- Logo of the Specialist Cadet School

Location
- Pasir Laba Camp Singapore
- Coordinates: 1°20′3.86″N 103°40′17.40″E﻿ / ﻿1.3344056°N 103.6715000°E

Information
- Former name: School of Section Leaders (SSL); School of Infantry Section Leaders (SISL); SAF Infantry Non-Commissioned Officers' School (SAFINCOS); School of Infantry Specialists (SISPEC);
- Type: Military training centre
- Motto: "With Pride We Lead"
- Established: 1 October 1970; 55 years ago
- Authority: Singapore Armed Forces
- Website: official website

= Specialist Cadet School =

Military training centre for non-commissioned officers in Singapore

The Specialist Cadet School (SCS, 见习士官学府, Sekolah Kadet Pakar, நிபுைத்துவ பயிற்சி அதிகாரிப் பள்ளி) is the military training centre for the Singapore Armed Forces' specialists, the equivalent of non-commissioned officers (NCOs) in other countries' armed forces. Made up of twelve companies divided into three schools (SCS I, SCS II, and SCS III), it is located in Pasir Laba Camp in the Western Water Catchment.

The three schools, along with the SAFWOS Leadership School (SAFWOS) and Specialist and Warrant Officer Advanced School (SWAS), form the Specialist and Warrant Officer Institute (SWI).

==History==
The Specialist Cadet School has its origins in 1966 when NCOs in the Singapore Armed Forces were selected to serve as the first batch of instructors in the School of Section Leaders (SSL) of SAFTI Military Institute. As the Singapore Armed Forces expanded, the School of Infantry Section Leaders (SISL) was established on 1 October 1970 with a 21-week training course for NCOs. In 1979, after the military training system underwent a restructuring, high-performing SISL trainees were selected to undergo further training at the Officer Cadet School to become officers.

In 1980, HQ Infantry took control of SISL from SAFTI and shortened the training course from 21 weeks to 12 weeks. On 22 June 1981, SISL was restructured to have five companies (Alpha, Bravo, Charlie, Delta and Echo) and the Advanced Specialists Training Wing (ASTW).
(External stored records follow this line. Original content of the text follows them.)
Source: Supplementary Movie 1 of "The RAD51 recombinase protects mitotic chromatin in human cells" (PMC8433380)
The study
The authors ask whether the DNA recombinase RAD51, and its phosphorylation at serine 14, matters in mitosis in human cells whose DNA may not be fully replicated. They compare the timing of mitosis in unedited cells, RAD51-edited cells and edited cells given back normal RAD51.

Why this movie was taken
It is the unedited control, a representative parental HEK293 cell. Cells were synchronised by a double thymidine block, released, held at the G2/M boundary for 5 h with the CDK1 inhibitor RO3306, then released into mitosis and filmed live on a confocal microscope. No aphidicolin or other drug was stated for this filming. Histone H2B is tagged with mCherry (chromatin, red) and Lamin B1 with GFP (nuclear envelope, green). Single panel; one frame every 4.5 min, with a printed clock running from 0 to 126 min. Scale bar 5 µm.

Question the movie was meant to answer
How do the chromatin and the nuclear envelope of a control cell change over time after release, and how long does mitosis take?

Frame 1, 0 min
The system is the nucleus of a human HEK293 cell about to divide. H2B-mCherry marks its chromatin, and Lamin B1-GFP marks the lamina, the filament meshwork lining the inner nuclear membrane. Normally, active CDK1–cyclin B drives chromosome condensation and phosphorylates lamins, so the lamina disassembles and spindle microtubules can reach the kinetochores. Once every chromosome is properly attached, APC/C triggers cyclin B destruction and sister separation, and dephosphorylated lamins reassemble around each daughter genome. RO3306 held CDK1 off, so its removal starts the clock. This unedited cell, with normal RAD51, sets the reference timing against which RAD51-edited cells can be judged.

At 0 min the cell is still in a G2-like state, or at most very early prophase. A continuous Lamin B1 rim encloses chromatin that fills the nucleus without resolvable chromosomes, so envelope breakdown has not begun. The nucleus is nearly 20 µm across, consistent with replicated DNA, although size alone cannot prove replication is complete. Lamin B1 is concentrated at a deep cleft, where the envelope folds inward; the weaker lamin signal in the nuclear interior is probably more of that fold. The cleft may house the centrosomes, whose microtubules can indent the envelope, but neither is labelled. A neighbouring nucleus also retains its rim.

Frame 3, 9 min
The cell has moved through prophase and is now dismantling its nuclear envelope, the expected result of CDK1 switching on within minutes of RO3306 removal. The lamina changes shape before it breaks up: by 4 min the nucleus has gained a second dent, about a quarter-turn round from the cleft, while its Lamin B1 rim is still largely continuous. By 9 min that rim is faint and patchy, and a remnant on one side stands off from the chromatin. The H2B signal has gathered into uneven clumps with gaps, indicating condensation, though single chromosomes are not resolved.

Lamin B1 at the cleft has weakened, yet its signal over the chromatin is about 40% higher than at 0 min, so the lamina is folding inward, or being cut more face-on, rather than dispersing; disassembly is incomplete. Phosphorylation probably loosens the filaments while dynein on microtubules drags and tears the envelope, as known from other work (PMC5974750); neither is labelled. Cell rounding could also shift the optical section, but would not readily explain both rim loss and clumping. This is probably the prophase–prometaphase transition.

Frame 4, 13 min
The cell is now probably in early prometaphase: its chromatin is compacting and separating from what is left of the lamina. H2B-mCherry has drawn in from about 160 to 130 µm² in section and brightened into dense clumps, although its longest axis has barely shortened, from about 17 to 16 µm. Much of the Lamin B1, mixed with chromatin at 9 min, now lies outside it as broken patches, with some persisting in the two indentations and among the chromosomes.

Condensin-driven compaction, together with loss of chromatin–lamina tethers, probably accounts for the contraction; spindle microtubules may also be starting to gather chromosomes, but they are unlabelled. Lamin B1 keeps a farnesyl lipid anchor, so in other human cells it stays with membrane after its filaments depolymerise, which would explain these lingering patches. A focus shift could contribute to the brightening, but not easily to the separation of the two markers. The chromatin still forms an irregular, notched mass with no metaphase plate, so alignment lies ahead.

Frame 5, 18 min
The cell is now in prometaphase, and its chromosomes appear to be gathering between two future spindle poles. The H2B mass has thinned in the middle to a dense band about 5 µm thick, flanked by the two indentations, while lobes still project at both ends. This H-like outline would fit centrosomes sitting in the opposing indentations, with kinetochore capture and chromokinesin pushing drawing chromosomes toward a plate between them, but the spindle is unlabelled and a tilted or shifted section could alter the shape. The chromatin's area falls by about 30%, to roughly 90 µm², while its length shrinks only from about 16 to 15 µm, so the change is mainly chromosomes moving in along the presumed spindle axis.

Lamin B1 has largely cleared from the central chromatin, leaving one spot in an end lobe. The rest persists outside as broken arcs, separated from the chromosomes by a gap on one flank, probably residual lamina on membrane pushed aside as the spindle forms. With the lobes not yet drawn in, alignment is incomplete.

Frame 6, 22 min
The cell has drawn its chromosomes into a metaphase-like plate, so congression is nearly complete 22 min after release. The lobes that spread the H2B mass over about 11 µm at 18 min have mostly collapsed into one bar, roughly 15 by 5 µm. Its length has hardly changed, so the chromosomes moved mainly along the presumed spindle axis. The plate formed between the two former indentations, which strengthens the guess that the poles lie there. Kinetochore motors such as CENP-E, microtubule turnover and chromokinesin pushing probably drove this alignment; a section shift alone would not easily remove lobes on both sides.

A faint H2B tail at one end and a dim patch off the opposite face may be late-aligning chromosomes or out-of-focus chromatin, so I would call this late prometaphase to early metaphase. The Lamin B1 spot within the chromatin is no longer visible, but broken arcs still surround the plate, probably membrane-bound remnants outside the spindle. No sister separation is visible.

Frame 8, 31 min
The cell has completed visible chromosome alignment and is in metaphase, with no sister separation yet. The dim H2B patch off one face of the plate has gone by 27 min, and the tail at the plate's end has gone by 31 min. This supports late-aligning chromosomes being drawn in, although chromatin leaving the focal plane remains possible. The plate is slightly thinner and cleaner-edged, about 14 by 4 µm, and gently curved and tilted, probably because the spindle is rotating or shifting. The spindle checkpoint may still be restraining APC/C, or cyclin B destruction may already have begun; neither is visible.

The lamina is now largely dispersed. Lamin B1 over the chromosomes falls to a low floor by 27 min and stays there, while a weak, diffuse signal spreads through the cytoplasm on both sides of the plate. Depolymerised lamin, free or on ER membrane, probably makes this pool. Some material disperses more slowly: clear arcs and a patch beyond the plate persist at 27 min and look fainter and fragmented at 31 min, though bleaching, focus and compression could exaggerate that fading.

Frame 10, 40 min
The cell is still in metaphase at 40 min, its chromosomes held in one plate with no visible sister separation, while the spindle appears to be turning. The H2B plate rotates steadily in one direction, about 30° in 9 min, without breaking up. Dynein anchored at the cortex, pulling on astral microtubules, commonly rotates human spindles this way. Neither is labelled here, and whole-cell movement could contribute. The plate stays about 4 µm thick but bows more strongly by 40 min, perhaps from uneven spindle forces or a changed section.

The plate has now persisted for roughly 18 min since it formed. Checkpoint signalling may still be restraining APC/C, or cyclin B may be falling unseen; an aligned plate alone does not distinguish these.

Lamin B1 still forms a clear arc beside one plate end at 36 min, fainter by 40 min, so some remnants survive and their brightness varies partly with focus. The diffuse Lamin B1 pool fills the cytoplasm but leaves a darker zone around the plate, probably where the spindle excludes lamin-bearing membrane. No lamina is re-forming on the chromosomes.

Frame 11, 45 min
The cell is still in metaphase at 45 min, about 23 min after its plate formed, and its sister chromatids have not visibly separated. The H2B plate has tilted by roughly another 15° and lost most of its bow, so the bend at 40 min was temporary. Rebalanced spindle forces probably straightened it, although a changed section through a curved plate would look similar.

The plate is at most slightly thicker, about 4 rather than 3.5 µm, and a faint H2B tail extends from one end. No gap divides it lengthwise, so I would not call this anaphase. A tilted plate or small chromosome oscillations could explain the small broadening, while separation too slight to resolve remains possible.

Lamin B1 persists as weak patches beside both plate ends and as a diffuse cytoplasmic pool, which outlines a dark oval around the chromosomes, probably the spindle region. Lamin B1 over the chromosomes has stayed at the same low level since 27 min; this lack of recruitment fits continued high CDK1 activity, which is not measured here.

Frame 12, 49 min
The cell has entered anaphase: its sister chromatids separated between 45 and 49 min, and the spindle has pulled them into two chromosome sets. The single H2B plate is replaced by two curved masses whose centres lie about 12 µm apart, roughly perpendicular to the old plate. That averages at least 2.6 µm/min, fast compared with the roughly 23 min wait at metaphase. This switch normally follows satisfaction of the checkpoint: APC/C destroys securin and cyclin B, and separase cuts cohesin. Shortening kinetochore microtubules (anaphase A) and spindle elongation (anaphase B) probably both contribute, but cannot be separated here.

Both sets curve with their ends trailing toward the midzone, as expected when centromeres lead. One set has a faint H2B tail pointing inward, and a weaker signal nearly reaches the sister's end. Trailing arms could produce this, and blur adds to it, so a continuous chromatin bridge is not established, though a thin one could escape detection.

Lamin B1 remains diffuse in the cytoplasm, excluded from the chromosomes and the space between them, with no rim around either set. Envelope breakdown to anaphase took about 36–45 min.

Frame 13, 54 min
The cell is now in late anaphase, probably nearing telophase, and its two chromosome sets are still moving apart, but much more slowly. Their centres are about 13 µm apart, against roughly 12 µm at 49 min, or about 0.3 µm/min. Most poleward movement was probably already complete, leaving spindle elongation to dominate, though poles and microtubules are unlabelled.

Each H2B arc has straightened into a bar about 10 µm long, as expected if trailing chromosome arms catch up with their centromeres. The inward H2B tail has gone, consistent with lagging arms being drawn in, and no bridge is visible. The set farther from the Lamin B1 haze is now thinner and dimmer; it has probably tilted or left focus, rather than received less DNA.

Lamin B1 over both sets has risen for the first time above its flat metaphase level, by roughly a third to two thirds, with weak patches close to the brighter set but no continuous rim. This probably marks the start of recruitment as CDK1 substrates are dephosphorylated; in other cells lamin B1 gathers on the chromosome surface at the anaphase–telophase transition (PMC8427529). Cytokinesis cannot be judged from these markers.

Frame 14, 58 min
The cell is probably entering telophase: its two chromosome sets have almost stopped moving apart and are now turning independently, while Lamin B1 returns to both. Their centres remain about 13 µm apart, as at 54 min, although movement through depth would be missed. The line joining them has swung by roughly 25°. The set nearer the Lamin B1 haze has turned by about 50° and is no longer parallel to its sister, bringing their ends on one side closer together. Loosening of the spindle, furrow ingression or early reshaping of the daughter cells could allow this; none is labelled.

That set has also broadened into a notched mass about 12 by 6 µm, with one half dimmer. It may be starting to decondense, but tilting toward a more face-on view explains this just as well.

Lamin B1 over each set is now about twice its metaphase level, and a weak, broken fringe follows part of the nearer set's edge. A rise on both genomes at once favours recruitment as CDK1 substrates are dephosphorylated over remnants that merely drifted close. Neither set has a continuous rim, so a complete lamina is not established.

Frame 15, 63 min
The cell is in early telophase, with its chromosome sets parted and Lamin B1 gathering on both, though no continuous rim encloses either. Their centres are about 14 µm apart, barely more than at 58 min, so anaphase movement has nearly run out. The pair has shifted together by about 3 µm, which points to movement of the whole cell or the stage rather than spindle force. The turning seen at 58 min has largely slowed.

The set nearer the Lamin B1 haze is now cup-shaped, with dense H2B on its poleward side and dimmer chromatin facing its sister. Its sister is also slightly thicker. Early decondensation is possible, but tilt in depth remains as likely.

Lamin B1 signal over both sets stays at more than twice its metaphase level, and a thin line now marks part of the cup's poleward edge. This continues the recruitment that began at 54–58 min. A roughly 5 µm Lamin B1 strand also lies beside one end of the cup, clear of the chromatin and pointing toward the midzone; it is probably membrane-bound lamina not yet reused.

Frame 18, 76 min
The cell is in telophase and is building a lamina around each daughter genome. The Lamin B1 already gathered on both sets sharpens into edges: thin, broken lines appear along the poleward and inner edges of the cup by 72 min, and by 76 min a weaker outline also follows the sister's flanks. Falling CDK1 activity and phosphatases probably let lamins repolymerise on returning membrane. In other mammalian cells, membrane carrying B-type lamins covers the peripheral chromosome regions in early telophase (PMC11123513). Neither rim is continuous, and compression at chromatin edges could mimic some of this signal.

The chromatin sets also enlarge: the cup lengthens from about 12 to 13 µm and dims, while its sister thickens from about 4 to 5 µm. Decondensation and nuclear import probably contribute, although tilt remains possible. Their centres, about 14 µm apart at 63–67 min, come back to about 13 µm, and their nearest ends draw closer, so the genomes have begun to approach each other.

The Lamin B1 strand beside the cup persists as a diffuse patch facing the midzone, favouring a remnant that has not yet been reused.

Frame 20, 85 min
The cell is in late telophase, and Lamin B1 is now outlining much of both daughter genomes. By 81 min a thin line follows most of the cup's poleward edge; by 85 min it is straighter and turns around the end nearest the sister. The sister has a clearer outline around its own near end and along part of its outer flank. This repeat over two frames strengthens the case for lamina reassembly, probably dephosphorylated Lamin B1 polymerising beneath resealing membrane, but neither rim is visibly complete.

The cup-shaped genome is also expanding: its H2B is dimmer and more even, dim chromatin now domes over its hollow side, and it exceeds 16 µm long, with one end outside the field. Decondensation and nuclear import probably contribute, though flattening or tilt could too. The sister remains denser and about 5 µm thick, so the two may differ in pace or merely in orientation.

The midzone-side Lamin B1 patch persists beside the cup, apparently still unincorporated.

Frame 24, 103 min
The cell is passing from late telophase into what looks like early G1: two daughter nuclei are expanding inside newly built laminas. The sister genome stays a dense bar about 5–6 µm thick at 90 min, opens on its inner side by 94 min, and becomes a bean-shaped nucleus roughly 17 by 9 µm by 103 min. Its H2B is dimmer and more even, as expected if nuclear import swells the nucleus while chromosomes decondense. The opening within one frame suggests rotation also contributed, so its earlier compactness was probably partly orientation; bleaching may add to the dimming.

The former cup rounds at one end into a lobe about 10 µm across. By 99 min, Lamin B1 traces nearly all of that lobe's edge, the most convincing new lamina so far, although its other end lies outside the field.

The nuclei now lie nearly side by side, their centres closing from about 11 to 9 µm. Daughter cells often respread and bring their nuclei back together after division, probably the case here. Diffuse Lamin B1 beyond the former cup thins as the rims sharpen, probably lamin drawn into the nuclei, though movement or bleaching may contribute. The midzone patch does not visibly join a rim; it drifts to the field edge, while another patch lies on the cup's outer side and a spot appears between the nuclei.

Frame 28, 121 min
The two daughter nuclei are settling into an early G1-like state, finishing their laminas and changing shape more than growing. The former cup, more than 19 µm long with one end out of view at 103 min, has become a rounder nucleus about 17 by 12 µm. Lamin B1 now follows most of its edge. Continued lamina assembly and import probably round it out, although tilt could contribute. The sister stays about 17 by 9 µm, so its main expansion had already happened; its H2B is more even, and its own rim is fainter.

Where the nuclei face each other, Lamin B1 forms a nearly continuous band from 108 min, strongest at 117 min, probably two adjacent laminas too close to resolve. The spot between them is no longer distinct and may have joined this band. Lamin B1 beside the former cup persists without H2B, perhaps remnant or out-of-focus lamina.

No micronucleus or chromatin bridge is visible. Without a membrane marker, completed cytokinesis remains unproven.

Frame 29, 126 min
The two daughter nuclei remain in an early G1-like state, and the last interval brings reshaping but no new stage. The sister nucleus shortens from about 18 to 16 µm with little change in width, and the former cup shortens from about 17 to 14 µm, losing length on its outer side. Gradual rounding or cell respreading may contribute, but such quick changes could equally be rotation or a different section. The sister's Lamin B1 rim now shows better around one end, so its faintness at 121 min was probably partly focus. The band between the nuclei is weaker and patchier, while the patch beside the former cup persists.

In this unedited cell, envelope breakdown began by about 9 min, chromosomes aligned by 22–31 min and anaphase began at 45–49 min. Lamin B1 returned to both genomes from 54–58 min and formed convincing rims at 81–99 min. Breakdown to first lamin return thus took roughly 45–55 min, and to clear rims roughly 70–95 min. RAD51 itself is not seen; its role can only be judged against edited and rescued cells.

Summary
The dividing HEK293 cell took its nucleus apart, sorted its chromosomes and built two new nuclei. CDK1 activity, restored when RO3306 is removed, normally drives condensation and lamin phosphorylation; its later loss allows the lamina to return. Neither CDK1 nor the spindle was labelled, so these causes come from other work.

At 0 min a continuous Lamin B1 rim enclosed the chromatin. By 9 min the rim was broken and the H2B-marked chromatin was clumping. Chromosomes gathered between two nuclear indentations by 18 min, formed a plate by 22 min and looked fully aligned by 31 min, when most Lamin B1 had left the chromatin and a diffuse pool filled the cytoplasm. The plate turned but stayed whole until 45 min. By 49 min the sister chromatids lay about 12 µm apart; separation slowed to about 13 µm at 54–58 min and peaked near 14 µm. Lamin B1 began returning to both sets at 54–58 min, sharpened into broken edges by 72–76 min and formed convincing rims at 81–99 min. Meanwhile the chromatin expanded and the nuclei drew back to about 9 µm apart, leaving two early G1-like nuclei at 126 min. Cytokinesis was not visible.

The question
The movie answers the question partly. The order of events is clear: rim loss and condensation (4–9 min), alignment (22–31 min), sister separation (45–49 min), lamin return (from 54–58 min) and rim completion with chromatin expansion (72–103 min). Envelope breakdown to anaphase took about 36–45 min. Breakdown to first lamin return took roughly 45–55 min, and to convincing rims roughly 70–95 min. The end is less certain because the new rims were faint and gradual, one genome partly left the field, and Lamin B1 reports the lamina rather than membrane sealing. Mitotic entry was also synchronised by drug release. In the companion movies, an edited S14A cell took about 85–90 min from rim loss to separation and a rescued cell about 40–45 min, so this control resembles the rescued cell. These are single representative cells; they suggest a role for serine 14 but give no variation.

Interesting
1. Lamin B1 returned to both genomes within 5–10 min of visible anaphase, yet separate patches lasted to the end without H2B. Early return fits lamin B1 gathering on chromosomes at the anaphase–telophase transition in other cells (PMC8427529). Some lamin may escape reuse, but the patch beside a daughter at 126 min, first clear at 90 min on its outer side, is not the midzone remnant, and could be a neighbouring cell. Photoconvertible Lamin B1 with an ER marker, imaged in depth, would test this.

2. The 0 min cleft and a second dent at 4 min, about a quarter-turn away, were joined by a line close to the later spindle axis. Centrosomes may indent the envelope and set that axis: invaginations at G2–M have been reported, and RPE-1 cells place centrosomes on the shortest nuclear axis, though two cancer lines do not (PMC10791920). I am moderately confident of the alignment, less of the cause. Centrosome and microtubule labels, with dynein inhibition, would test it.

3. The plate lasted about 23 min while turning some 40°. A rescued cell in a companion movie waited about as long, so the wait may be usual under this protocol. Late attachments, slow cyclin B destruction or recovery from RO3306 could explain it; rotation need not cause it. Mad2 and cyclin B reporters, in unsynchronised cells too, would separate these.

On 1 May 1982, SISL was renamed SAF Infantry Non-Commissioned Officers' School (SAFINCOS) and started conducting the Basic Infantry Section Leader Courses along with other advanced courses such as the Platoon Sergeant Course, Infantry Senior NCO Course, and the Reserve Infantry Senior NCO Course. In 1989, SAFINCOS took in its first batch of female trainees.

In 1992, SAFINCOS was renamed School of Infantry Specialists (SISPEC). It relocated from Pasir Laba Camp to Pulau Tekong in 1999, and the SISPEC compound at Rocky Hill Camp on Pulau Tekong was officially opened on 17 August 2000 by Major-General Ng Yat Chung, the Chief of Army. In 2003, SISPEC achieved ISO 9002 for the management of its Advanced and Basic Section Leader Courses. In 2006, SISPEC moved back to its new compound in Pasir Laba Camp. On 22 December 2008, the Singapore Armed Forces introduced a new rank, Specialist Cadet (SCT), specifically for specialist trainees at SISPEC.

In 2010, SISPEC was renamed Specialist Cadet School (SCS) and divided into three schools – SCS I, SCS II and SCS III – under the Specialist and Warrant Officer Institute (SWI), which also manages the SAFWOS Leadership School (SAFWOS) and Specialist and Warrant Officer Advanced School (SWAS).

==Training==
SCS trainees start their training with a Foundation Term, during which they acquire infantry skills and knowledge to lead an infantry section. They complete a 12 km route march while completing challenges related to the skills they learnt in the past 8 weeks in Full Battle Order at the end of the Foundation Term.

After completing the Foundation Term, trainees who are selected to serve in the Infantry and Guards formations remain in SCS to continue with the Infantry/Guards Professional Term, while those selected to serve in other formations (e.g. Armour, Artillery, Combat Engineers, Medical Corps, Signals) are posted to their respective formations to continue their Professional Terms there.

Upon completion of the Professional Term, all the trainees undergo an eight-day Combined Arms Term in SCS and mark the end of their training with a graduation parade, during which they receive the rank of Third Sergeant. They are then posted to their respective units.